# Try it
Using the material below, print a verbatim copy of every line from the one containing "Curvibacter still rims both" through the one containing "The nearer tentacle shortens", inclusive, and omit the pictures.
# # # #
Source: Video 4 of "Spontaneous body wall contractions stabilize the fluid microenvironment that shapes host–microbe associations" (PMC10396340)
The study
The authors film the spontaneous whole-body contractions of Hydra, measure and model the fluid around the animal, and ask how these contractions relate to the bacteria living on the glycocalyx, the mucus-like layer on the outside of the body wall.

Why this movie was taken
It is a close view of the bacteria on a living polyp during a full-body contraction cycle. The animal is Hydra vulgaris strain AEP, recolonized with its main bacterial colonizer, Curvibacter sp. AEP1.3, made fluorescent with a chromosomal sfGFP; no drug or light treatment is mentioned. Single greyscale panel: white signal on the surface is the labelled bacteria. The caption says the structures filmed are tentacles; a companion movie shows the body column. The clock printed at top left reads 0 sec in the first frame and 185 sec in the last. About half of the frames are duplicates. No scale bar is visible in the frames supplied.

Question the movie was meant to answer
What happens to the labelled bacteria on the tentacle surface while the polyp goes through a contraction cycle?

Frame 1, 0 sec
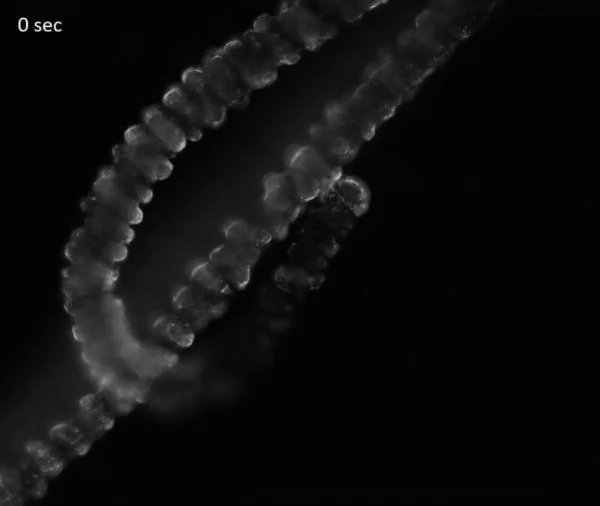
Several Hydra tentacles fill the field. Each is a hollow tube of two epithelial layers around an extension of the gut cavity, with a thin matrix between them. In Hydra generally, the outer epitheliomuscular cells carry lengthwise contractile fibres that shorten the tube, the inner cells carry circular ones that help lengthen it, and a nerve net triggers the spontaneous contractions. The outer cells also secrete the glycocalyx, where Curvibacter lives, so the bacteria sit between a moving epithelium and the surrounding water. The experiment asks whether a contraction cycle sheds, mixes or rearranges them, or whether they ride along with the surface.

At the start, the tentacles are long and knobbly. The bulges are probably battery cells, the large outer cells packed with stinging cells. Curvibacter outlines many of them as bright rims and caps, with finer specks elsewhere, while the water shows no obvious cloud of labelled cells. Colonization looks patchy, although bulge edges seen side-on also stack more signal along the line of sight, and the diffuse glow within the tentacles is probably out-of-focus bacteria or tissue autofluorescence. One frame cannot place the polyp in its contraction cycle, but it gives the starting pattern of bacteria to follow.

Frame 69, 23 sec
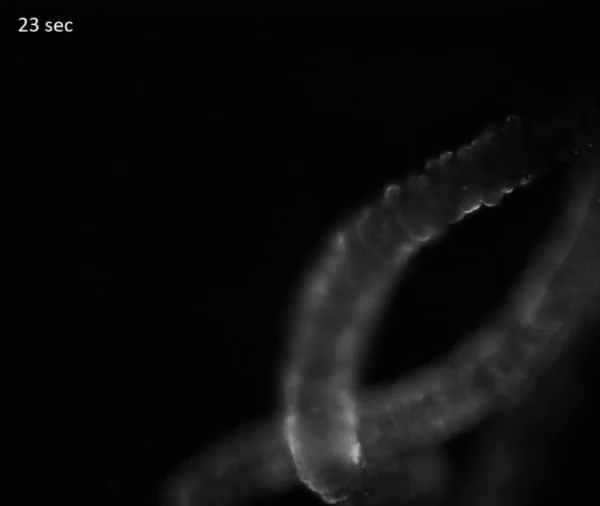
The tentacles probably begin to shorten here, as the outer epithelial cells pull their lengthwise fibres tight. For about 12 seconds they mostly bend and drift, keeping their knobbly form with bacterial caps on individual bulges. From about 16 seconds they move much faster. The straight tentacle, whose outer end had run out of the field, draws back past the curved one until its blunt tip comes into view at 20 to 21 seconds. It loses a large part of its reach within about 3 seconds, and its bulges look more closely packed at 22 seconds. A shift of the whole view adds to this motion, but the tip also slides relative to the curved tentacle, so retraction is the likelier main cause. The curved tentacle turns broader, as a tube of roughly constant volume would when it shortens, although its smooth outline is mostly defocus.

Curvibacter still rims the scallops of both tentacles and brightens the rounded bend, so at least part of the community rides with the surface. No plume of shed bacteria appears, but dispersed single cells could be missed. The dimmer stretches have left the focal plane and cannot be read as loss.

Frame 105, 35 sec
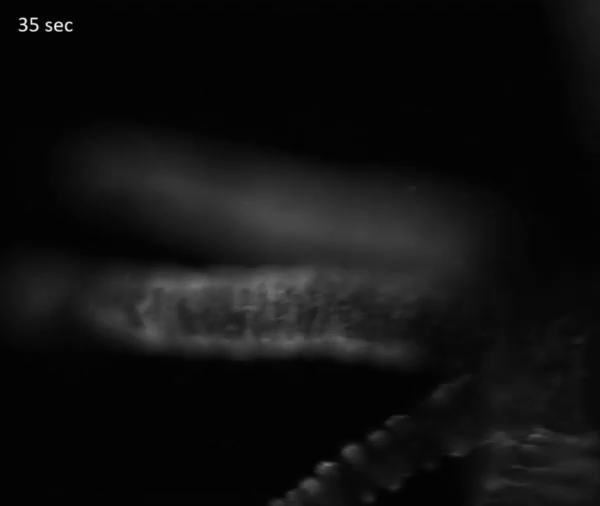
The polyp is probably contracting its body column and drawing the tentacle crown with it. Between 25 and 30 seconds the curved tentacle straightens and slides toward the side where the tentacles converge, and a defocused neighbour draws in beside it. Both have almost left the field by 34 seconds. Within a second the view is re-aimed and two tentacles return with the same sharp middle, blurred tip and blurred neighbour, so they are probably the same pair. They now meet a broader, ridged surface that may be the folded head or upper column. Lost framing and focus prevent measuring shortening.

Once sharp, the tentacle shows tightly packed scallops and creases across its width, as expected if lengthwise fibres press the battery cells together.

Curvibacter rims nearly every scallop and lines some creases, and the rims persist as the tentacle moves, so much of the community stays attached and is gathered or folded with the epithelium. A few specks in the water could be shed bacteria or debris, but no cloud appears. The dimmer signal at 35 seconds comes with motion streaks and defocus, so it does not show loss.

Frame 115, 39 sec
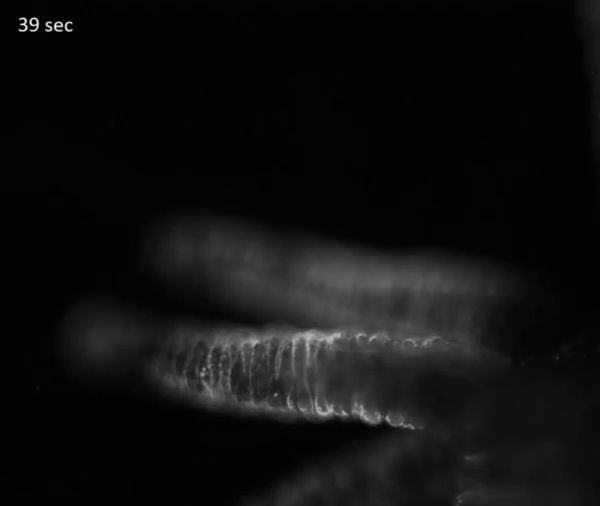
Two tentacles are probably still shortening, as their outer epithelial cells keep pulling on lengthwise fibres. The nearer tip draws in toward its base by roughly a tenth of the visible length between 36 and 39 seconds. At about 38 seconds a quick jolt carries both tentacles and the base region together, with the tips thrown farther than the bases, after a slower swing the other way. Because both tentacles jolt at once, it looks like a pulse of the whole crown or body column, although a nudge of the view cannot be excluded from one event. Tilt out of the focal plane could account for part of the shortening. The nearer tentacle is now a stout tube that narrows abruptly at the tip.

Curvibacter is now clearest in two arrangements: as a continuous scalloped rim at 37 to 38 seconds, then as beaded lines across the tentacle at 39 seconds. Focus has probably moved from mid-tube to the near wall, so these look like two views of one coat, gathered in the folds between compressed battery cells. The brightening therefore does not show growth or new attachment. No cloud of bacteria leaves the surface as it moves, although single cells could be missed.

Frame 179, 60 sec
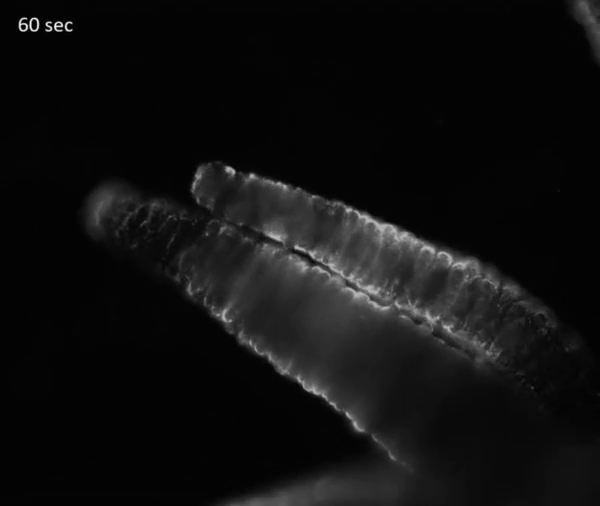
The polyp is probably in a contraction burst that ends in this interval. The crown jolts as a unit at about 41, 43, 46, 49 and 53 seconds, with both tentacles and their bases thrown the same way within a second, and drifts back slowly between jolts. The gaps lengthen from about 2.5 to 4 seconds, and no further jolt follows by 60 seconds. In Hydra generally, a contraction burst is a volley of such pulses (PMC8324302). A rhythm this regular would be unlikely from re-aiming, although no nerve or muscle signal is recorded.

The nearer tentacle is shortest at about 42 to 50 seconds. Between 53 and 60 seconds it lengthens by roughly an eighth with little change in width, as expected if the lengthwise fibres begin to relax while circular fibres and gut-fluid pressure restore length. It stays broad and closely scalloped, so recovery is only beginning.

Curvibacter keeps its coat through these jolts. The second tentacle shows cross-lines and specks until 57 seconds, then a scalloped rim and a lined tip by 60, supporting one coat seen at two depths. As the two tentacles come alongside, each keeps its own bacterial edge across a narrow gap. No shed cloud or obvious transfer appears, though single cells could escape notice.

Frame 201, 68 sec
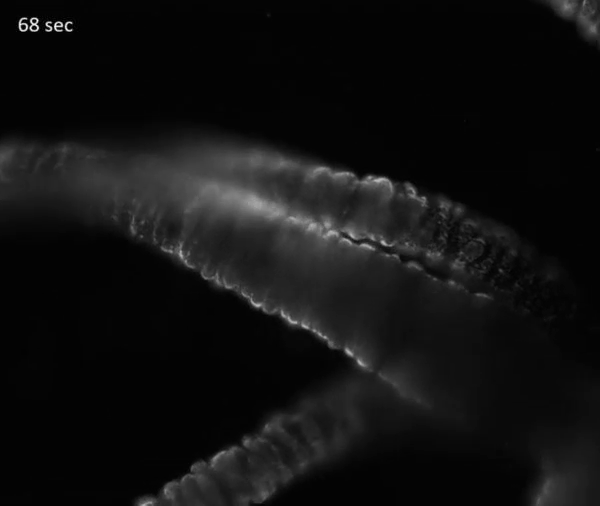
The nearer tentacle keeps lengthening, as expected if its lengthwise fibres are relaxing while circular fibres and gut-fluid pressure push it out. Its tip advances steadily until 67 seconds, making the visible tentacle roughly a sixth longer, and seems to leave the field by 68. The base shifts sideways much less than the tip advances, so drift alone cannot explain this, though flattening into the focal plane could contribute. Neighbouring tentacles also move into view, so the crown is probably shifting as well.

The second tentacle's outer part leaves focus and overlaps its neighbour, so the bright haze there is stacked light, not bacterial gathering. Nearer its base, the bulges look larger and rounder, perhaps because the battery cells are less compressed, although focus is changing too.

Curvibacter still rims both sides of the narrow gap. From 64 seconds, its specks form a network on the second tentacle, including a ring that persists to 68 seconds, probably around one battery cell. The coat thus appears to move with the epithelium, with no visible shed cloud.

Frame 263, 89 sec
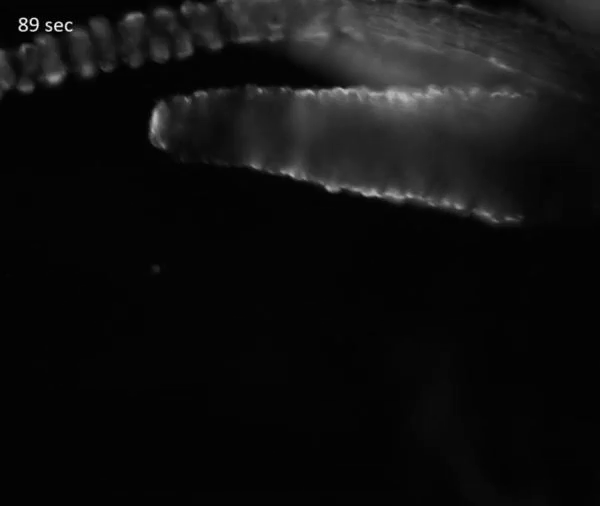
The nearer tentacle shortens again while at least one neighbour stays extended, so this is probably a local contraction. Its outer part still extends past the field at 75 seconds, but the blunt tip re-enters at about 78. From 80 to 89 seconds its visible length falls by roughly a fifth, with the tip moving inward relative to the base, as expected if its own lengthwise fibres pull. Its bulges become finer, as if battery cells were being pressed together. Tilt could contribute, and the crown swings with quick shifts of the whole view. A slender neighbour keeps widely spaced beads, with fine lengthwise lines near its base from 86 seconds, as a stretched tentacle might, while a stouter one lies behind it at 83 to 85 seconds. In Hydra generally, tentacles show contraction pulses distinct from whole-body bursts (PMC8324302), which would fit.

Curvibacter changes from separate caps and cross-lines to a finer, almost continuous rim with a bright tip cap. Folding could bring attached bacteria closer together, though focus and edge-on stacking also brighten these outlines, so this is not evidence of growth. One faint speck in the water could be a shed clump or debris; no cloud appears.

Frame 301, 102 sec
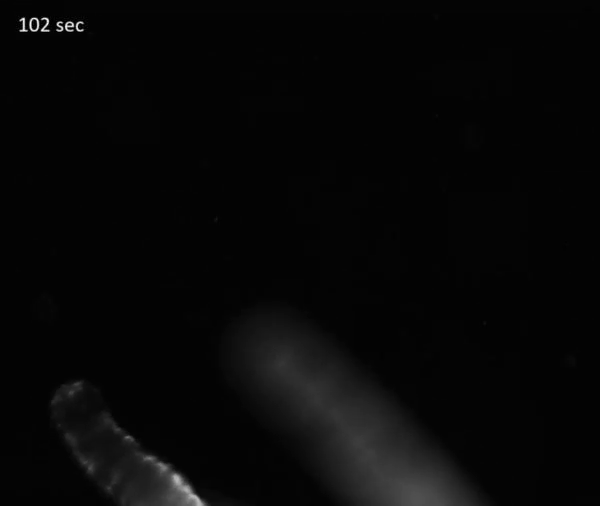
The polyp probably starts another contraction here. Until 96 seconds the stout tentacle turns beside its slender, beaded neighbour, and the speck in the water moves with them, so flow or a stage shift adds to the motion. At about 97 seconds the crown swings abruptly. The stout tentacle, slender neighbour and a third tentacle keep the same order, so the curved tentacle whose blunt tip now enters the field is probably that slender neighbour drawing in. Between 98 and 101 seconds its bulges pack about a fifth closer together, as expected if lengthwise fibres shorten the tube, though tilt could contribute. By 102 seconds the crown has sunk almost out of the field, and the sharp and defocused tips have moved by different amounts, which a stage shift alone cannot produce.

Curvibacter forms crescents around individual bulges on the stout tentacle at 91 to 95 seconds, fitting a coat draped over battery cells and their creases. It still caps the curved tentacle's tip and lines its sides at 102 seconds, with a much brighter coat beginning behind a dim outer part. The mostly empty field reflects tentacles leaving it, not bacterial loss; the water holds only faint specks, with no shed cloud.

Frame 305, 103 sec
# # # #
# Answer for the task
Curvibacter still rims both sides of the narrow gap. From 64 seconds, its specks form a network on the second tentacle, including a ring that persists to 68 seconds, probably around one battery cell. The coat thus appears to move with the epithelium, with no visible shed cloud.

Frame 263, 89 sec
The nearer tentacle shortens again while at least one neighbour stays extended, so this is probably a local contraction. Its outer part still extends past the field at 75 seconds, but the blunt tip re-enters at about 78. From 80 to 89 seconds its visible length falls by roughly a fifth, with the tip moving inward relative to the base, as expected if its own lengthwise fibres pull. Its bulges become finer, as if battery cells were being pressed together. Tilt could contribute, and the crown swings with quick shifts of the whole view. A slender neighbour keeps widely spaced beads, with fine lengthwise lines near its base from 86 seconds, as a stretched tentacle might, while a stouter one lies behind it at 83 to 85 seconds. In Hydra generally, tentacles show contraction pulses distinct from whole-body bursts (PMC8324302), which would fit.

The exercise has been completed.